_What you have to do:_
Report all lines below with the word "block".

────

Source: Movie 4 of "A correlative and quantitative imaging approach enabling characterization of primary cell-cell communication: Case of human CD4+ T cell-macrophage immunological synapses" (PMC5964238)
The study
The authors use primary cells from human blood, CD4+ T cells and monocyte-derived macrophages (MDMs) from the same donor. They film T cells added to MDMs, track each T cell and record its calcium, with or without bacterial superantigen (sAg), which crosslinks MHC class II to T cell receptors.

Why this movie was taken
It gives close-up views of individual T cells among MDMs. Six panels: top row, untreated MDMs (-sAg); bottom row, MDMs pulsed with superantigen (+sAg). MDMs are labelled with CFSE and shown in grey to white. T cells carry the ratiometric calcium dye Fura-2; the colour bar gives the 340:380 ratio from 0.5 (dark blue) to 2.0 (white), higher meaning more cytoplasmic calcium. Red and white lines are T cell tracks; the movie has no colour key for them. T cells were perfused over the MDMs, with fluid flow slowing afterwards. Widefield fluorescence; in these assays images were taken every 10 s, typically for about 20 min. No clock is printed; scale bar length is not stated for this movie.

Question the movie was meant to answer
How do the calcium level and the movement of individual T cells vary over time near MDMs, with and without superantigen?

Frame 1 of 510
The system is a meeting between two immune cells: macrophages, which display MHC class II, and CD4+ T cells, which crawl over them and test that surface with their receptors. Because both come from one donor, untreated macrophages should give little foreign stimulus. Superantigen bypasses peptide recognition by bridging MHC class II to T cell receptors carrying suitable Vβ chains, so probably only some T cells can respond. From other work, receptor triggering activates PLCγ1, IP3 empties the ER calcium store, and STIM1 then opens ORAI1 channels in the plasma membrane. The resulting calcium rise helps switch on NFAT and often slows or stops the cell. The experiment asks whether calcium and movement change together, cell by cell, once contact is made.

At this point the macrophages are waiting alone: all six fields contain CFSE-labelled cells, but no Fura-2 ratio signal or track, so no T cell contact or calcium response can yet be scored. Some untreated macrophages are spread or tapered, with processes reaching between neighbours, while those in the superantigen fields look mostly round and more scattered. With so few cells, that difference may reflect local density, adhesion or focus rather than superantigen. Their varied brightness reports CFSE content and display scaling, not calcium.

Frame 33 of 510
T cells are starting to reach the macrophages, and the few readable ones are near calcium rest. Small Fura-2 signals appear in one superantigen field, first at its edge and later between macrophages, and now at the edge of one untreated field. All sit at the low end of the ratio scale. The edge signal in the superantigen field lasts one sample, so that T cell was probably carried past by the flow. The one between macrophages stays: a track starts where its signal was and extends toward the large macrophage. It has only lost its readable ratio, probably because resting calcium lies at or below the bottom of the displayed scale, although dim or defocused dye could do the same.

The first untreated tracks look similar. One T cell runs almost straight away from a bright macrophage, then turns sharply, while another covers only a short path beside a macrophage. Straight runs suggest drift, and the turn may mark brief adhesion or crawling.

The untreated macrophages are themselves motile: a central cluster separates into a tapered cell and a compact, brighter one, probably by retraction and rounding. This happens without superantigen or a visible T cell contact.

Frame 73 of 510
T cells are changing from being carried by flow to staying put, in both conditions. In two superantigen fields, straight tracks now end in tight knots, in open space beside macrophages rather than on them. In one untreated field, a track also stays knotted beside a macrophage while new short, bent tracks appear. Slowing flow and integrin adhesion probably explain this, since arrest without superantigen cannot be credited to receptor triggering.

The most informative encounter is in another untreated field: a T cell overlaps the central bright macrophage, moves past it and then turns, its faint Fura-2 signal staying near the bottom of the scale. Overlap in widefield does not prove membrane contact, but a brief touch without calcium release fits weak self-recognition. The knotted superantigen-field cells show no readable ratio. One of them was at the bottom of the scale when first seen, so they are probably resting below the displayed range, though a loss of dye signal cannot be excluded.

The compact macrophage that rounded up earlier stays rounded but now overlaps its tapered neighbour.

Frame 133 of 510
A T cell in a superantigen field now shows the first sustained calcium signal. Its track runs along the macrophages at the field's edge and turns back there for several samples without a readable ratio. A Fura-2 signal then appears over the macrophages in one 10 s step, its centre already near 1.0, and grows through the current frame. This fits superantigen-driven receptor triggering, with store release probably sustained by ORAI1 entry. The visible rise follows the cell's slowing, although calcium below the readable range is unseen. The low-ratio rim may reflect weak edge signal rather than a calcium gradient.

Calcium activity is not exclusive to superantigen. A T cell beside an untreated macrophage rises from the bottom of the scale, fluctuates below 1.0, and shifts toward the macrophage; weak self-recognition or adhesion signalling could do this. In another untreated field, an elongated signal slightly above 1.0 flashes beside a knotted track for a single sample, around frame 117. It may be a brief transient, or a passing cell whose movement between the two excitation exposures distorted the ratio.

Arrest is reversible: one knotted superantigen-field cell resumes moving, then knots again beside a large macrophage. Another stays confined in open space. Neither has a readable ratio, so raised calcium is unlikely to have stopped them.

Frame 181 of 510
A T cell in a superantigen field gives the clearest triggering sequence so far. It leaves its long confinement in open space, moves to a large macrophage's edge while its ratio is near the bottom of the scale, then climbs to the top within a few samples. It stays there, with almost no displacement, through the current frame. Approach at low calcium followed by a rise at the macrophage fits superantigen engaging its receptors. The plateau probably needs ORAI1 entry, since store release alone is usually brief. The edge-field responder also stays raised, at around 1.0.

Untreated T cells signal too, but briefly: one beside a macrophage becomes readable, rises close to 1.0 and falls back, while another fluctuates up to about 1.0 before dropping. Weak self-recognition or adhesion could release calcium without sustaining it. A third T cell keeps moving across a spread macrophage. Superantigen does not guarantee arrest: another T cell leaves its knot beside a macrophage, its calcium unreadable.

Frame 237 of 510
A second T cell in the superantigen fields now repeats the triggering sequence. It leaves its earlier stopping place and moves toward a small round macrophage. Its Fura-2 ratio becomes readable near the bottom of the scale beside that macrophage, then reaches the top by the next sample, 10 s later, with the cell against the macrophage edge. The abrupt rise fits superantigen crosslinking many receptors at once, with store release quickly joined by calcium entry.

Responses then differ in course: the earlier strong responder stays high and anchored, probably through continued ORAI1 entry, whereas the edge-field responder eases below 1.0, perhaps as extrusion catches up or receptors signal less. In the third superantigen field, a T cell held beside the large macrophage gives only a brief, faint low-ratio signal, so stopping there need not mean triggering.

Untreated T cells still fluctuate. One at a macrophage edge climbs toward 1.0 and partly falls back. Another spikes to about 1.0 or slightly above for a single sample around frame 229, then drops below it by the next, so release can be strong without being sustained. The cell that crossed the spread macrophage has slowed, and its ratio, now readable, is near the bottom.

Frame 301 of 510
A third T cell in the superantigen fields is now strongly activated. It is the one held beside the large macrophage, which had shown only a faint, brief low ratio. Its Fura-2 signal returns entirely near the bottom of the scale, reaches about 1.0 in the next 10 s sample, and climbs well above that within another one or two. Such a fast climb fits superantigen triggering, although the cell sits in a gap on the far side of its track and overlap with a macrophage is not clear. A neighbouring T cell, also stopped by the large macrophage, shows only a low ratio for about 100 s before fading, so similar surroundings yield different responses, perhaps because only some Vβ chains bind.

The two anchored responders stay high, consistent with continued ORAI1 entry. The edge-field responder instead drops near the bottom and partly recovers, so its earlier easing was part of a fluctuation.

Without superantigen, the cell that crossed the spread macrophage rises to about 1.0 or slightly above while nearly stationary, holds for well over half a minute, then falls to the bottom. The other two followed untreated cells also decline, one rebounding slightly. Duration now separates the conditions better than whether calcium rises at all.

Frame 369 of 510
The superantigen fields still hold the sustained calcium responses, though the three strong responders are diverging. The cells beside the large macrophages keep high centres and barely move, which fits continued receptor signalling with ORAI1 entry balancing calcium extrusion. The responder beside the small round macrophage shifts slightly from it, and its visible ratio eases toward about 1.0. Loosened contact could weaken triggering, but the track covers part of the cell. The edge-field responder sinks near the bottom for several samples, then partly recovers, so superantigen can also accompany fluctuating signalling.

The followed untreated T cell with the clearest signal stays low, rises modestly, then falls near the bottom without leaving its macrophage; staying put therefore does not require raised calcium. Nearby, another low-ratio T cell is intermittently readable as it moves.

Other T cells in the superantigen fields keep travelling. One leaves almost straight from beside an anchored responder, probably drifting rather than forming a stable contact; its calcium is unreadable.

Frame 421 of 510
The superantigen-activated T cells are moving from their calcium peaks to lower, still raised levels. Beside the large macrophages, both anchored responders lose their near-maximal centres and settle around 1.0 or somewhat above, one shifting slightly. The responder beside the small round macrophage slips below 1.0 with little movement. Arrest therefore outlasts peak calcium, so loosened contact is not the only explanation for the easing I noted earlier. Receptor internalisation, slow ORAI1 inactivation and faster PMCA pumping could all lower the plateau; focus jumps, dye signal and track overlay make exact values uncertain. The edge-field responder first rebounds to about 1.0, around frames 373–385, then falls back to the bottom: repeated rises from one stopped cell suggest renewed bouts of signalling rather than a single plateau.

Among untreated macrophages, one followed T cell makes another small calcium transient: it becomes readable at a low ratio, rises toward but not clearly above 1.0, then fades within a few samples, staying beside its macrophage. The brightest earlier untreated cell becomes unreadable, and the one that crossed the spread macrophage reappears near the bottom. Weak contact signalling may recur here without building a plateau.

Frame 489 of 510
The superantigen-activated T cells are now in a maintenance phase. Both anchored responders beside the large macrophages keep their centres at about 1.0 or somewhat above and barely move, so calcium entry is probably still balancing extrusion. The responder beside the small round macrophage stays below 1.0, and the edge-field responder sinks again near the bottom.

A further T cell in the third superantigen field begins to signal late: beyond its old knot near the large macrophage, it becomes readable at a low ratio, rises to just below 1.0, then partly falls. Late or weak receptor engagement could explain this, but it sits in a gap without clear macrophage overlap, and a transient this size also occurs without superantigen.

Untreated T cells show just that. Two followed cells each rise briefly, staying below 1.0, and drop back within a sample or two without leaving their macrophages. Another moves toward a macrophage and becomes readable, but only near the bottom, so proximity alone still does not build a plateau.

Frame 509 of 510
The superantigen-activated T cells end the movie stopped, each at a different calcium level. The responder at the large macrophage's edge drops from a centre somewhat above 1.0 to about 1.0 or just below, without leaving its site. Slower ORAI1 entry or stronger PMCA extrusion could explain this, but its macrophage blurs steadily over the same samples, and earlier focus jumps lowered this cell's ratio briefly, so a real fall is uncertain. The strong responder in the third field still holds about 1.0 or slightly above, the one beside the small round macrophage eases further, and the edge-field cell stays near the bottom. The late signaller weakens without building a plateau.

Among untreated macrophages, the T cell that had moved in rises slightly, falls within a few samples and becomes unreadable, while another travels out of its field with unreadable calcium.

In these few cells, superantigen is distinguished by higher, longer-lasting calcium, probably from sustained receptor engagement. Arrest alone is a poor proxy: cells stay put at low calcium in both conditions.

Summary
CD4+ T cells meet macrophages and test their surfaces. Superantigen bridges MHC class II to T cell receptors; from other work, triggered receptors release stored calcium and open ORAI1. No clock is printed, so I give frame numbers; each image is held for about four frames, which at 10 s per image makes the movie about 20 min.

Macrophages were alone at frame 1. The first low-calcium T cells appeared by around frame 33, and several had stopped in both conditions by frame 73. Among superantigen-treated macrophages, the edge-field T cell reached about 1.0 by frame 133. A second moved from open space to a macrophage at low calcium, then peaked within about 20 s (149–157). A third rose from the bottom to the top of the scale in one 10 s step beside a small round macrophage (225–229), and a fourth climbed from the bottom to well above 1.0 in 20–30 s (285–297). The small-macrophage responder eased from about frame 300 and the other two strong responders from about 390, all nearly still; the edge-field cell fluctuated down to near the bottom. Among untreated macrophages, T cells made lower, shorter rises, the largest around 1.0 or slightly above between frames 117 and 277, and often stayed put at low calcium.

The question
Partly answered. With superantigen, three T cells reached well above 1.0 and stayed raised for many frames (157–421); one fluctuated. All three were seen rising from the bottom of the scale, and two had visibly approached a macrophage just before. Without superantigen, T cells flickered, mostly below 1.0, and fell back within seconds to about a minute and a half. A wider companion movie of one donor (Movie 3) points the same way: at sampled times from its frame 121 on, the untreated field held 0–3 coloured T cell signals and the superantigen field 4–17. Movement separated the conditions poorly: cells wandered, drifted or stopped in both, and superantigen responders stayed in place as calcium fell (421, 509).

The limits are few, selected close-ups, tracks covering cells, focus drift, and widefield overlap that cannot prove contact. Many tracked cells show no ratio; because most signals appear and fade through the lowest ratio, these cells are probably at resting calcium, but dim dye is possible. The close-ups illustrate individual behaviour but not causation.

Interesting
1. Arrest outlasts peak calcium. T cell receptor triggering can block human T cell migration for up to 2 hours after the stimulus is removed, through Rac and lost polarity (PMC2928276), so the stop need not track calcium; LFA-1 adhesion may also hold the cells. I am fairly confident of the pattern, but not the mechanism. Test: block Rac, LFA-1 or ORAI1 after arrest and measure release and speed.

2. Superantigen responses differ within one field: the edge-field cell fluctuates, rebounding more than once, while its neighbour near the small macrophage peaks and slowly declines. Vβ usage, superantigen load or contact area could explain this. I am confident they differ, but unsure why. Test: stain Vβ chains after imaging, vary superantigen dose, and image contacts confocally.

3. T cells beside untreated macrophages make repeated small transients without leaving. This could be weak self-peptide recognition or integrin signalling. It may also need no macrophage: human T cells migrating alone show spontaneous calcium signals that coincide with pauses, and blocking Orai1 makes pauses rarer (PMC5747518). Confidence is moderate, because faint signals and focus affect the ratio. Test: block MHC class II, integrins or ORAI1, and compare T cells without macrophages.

────

_Response to this task:_
1. Arrest outlasts peak calcium. T cell receptor triggering can block human T cell migration for up to 2 hours after the stimulus is removed, through Rac and lost polarity (PMC2928276), so the stop need not track calcium; LFA-1 adhesion may also hold the cells. I am fairly confident of the pattern, but not the mechanism. Test: block Rac, LFA-1 or ORAI1 after arrest and measure release and speed.
3. T cells beside untreated macrophages make repeated small transients without leaving. This could be weak self-peptide recognition or integrin signalling. It may also need no macrophage: human T cells migrating alone show spontaneous calcium signals that coincide with pauses, and blocking Orai1 makes pauses rarer (PMC5747518). Confidence is moderate, because faint signals and focus affect the ratio. Test: block MHC class II, integrins or ORAI1, and compare T cells without macrophages.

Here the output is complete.